Passengers heading in and out of Australia's international airports will be facing random screenings via new body scanners set to be deployed around the country from July, with the government insisting that passenger privacy and safety is at the top of the list when it comes to the new technology.
A millimetre-wave scanner shows a stick figure outlined with areas of interest highlighted in yellow.
(Credit: Department of Infrastructure and Transport)
(Credit: Department of Infrastructure and Transport)
Millimetre-wave body scanners will be deployed in all of Australia's international terminals from the middle of the year, as part of the government's $200 million push to make the skies safer.
Unlike controversial scanners used by the Transportation Safety Authority (TSA) in the United States, however, the new scanners headed for Aussie shores display a screened passenger as a stick figure, with no discernible features visible. This means that men, women and children will all show up the same, with only metal and some non-metal areas highlighted.

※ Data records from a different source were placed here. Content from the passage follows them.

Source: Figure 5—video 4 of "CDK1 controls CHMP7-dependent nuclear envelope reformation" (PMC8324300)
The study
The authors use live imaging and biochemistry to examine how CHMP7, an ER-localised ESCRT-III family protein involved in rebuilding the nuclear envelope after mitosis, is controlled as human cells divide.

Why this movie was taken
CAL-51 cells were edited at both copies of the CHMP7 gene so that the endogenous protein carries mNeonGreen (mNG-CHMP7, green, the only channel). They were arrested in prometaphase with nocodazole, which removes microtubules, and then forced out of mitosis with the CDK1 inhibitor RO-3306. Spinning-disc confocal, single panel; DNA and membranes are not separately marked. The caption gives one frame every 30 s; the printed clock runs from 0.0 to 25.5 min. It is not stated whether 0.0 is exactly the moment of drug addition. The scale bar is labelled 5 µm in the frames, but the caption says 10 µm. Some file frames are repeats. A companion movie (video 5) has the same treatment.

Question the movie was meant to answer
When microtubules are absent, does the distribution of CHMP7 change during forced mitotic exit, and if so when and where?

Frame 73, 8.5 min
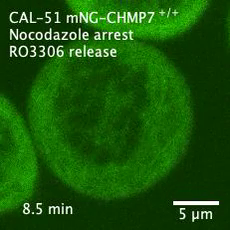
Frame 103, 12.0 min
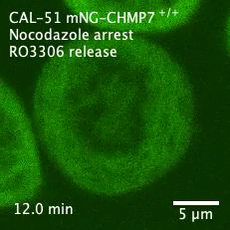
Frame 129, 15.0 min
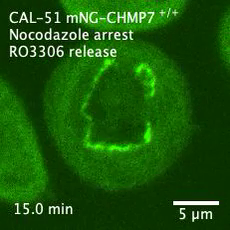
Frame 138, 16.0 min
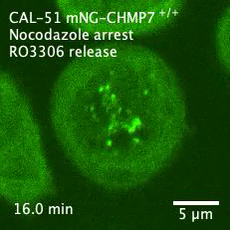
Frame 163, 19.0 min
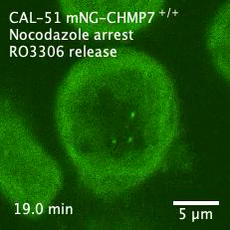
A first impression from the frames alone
CHMP7 lights up straight chords and corners on a boundary that was already polygonal. Frames: at 15.0 min CHMP7 forms nearly straight segments, including a flat lower edge of several µm by the printed bar, sharp corners and one inward notch on the left beside a very dark patch. At 13.5-14.5 min the CHMP7-poor region already has a flat lower edge and corners, so the shape precedes recruitment. Inference: membrane coating lobed chromosomes should look scalloped. Straight chords suggest membrane stretched between protruding chromosomes, or chromosomes pulled into a tense surface. CHMP7 may then assemble on membrane bridging gaps as well as on membrane lying on DNA, which would help explain why the rim breaks and its material lies further in a minute later.

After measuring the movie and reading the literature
CHMP7 rim roughly follows an existing angular outline
In one cell at one time point, the envelope-repair protein CHMP7 briefly lights up an angular line close to an edge that was already there; the movie gives no good evidence that it lies on membrane stretched across gaps, but it cannot show what lies beneath.

Untested first: there is no DNA or membrane label, one plane and 30 s sampling, so neither contact with DNA nor bridging can be shown directly.

When this microtubule-free cell is forced out of mitosis, CHMP7 appears between 14.5 and 15.0 min as a broken, angular outline around a dark zone, presumably chromosomes. I confirm it, in 1 cell at 1 real time point. The paper prints the same polygon, and the line does not simply follow a compression-block boundary. Four of five traced segments are nearly straight. The sister nocodazole cell has three such pieces of four.

The shape was largely there first: the rim's lower edge lies on average within 0.07 um of the earlier edge. But that earlier edge was noisier and less flat, so 'copies exactly' would be too strong.

The bridging idea is not supported, though not excluded. Before recruitment, three of five segments, including both long ones, show no cytoplasm-like strip inside the later rim. The two segments on the right do show one, roughly 0.4 um wide, which uncorrected drift may explain. On the left the surroundings are themselves grey for about 2 um. Two of two indentations are followed rather than spanned: a 0.63 um notch here and a 1.5 um-deep arc in the sister cell. Bow direction does not decide: four of five segments bow outward here, but three of four bow inward in the sister cell. A direct rim-to-dark distance gave a median of 1.4 um, but is unreliable in this mottled interior.

The argument that a flush coating must look scalloped fails in a simple simulation. Membrane on chromosome ends 0.7-1.0 um apart with height jitter up to 0.1 um gives 0.07 um roughness or less after blur; measured 0.046 um. Larger jitter or spacing gives 0.11-0.22 um, so flush contact requires close, even packing. Blur and geometry are assumed.

The ordinary reading remains best, at about 75%: CHMP7 marks the perimeter of a clustered mass, as the authors state, and the mass is angular. Reviews already describe BAF confining membrane to the mass surface and chromosome clustering at mitotic exit. Why the mass is angular is unknown; actomyosin gathering is known from early mitosis only.

Rims also break up in the sister cell and in STLC cells, so snapping bridges are not needed. What stays open is bridging below about 0.5 um, near the 0.43 um rim half-width.

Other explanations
A. Membrane stretched between protruding chromosomes, CHMP7 on the bridges: about 12%. For: near-straight runs in 2 of 2 nocodazole cells, inward bow in 3 of 4 pieces in video 5 (a tethered sheet could do this), a strip about 0.4 um wide inside the rim in 2 of 5 segments, rim flatter than the earlier edge. Against: no such strip in 3 of 5, including the two longest chords; outward bow in 4 of 5 here; 2 of 2 indentations are followed. Bridges below about 0.5 um are untested.
B. Compression or sampling as the main cause: about 5%. Against: curved ridge, published still agrees.
C. Optical-plane effect (flat facet or oblique cut): about 8%; single plane, cannot be tested.
D. An actin shell flattening the mass: compatible with the best reading; it concerns the cause of the outline. Shown for early prometaphase without microtubules, not tested here.
E. 'The rim breaks because bridges snap': no support. Rims also break up in video 5 and in STLC cells; no test links breakage to straight edges.

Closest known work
NEAREST OPENED: PMC8324300 (source; passages and two figures): the same cell and the rim around the chromatin mass. Left as new: only a description of edge straightness in two cells, without mechanism.
PMC7289584 (review, passages opened): BAF restricts membranes to the surface of the chromosome mass, citing Samwer et al. 2017 (PMC5638020, not available). Same: one envelope over a whole mass. Differs: not CHMP7, not edge shape.
PMC8786303 (review, passages opened): chromosomes cluster at mitotic exit, also after CDK inhibition, with Ki-67 collapse. Same: compact mass. Differs: no ESCRT.
PMC6634967 (passages opened): actomyosin gathers chromosomes after envelope breakdown, without microtubules. Differs: early mitosis.
PMC5069351 (passages opened): same mNG-CHMP7 line, recruitment at mitotic exit.
PMC11346515 (passages opened): volume EM of chromosomes; no bridging in passages read.
PMC6286407 (abstract only): membrane deposition and ESCRT-III timing.

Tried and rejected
Rim-to-dark distance per column along the lower edge at 15.0 min: median 1.41, 90th percentile 3.16, maximum 5.22 um. Taken literally this goes against flush contact; it was set aside because the threshold was strict, the interior is mottled and the rim has a half-width of 0.43 um. The 14.5 min profile was used instead, which assumes no movement in 30 s. Polar windows cross gaps and lose angled edges, so they give only a rough comparison. First script failed on a missing library. A search on envelope formation from ER sheets gave nothing nearer.

The scanners have the sign-off from the privacy commissioner, and they won't store any of the images, destroying them immediately in order to protect privacy.
The government has also addressed potential health concerns raised by the scanners, comparing the amount of radiation absorbed from the scanners to that of "passive exposure to a mobile phone used several metres away". However, this may come as cold comfort, if recent research from the World Health Organisation (WHO) on the cancer-causing effects of radiation is to be believed.
While passengers will be randomly selected for the new scanners at launch in July, the government said that as time goes on, the Customs and Border Protection Service may incorporate the equipment into the standard-screening regime for passengers, with those objecting to the scanners for any reason other than a verifiable medical condition to be unable to board their flight.
Despite this proposed no-scan, no-fly policy, the government has no plans to deploy the scanners at the country's domestic airports.
The office of the minister for Infrastructure and Transportation told ZDNet Australia that the scanners will be looking for items that can slip through conventional metal detectors, like ceramic knives and other makeshift, non-conventional weaponry.
The scanners were trialled by the Department of Infrastructure and Transport prior to launch, in tandem with a trial of x-ray-scanning technology by the Customs and Border Protection Service. Unlike the millimetre-wave scanners, the customs trial was an opt-in screening, triggered only if customs agents had a high suspicion of passengers carrying drugs internally.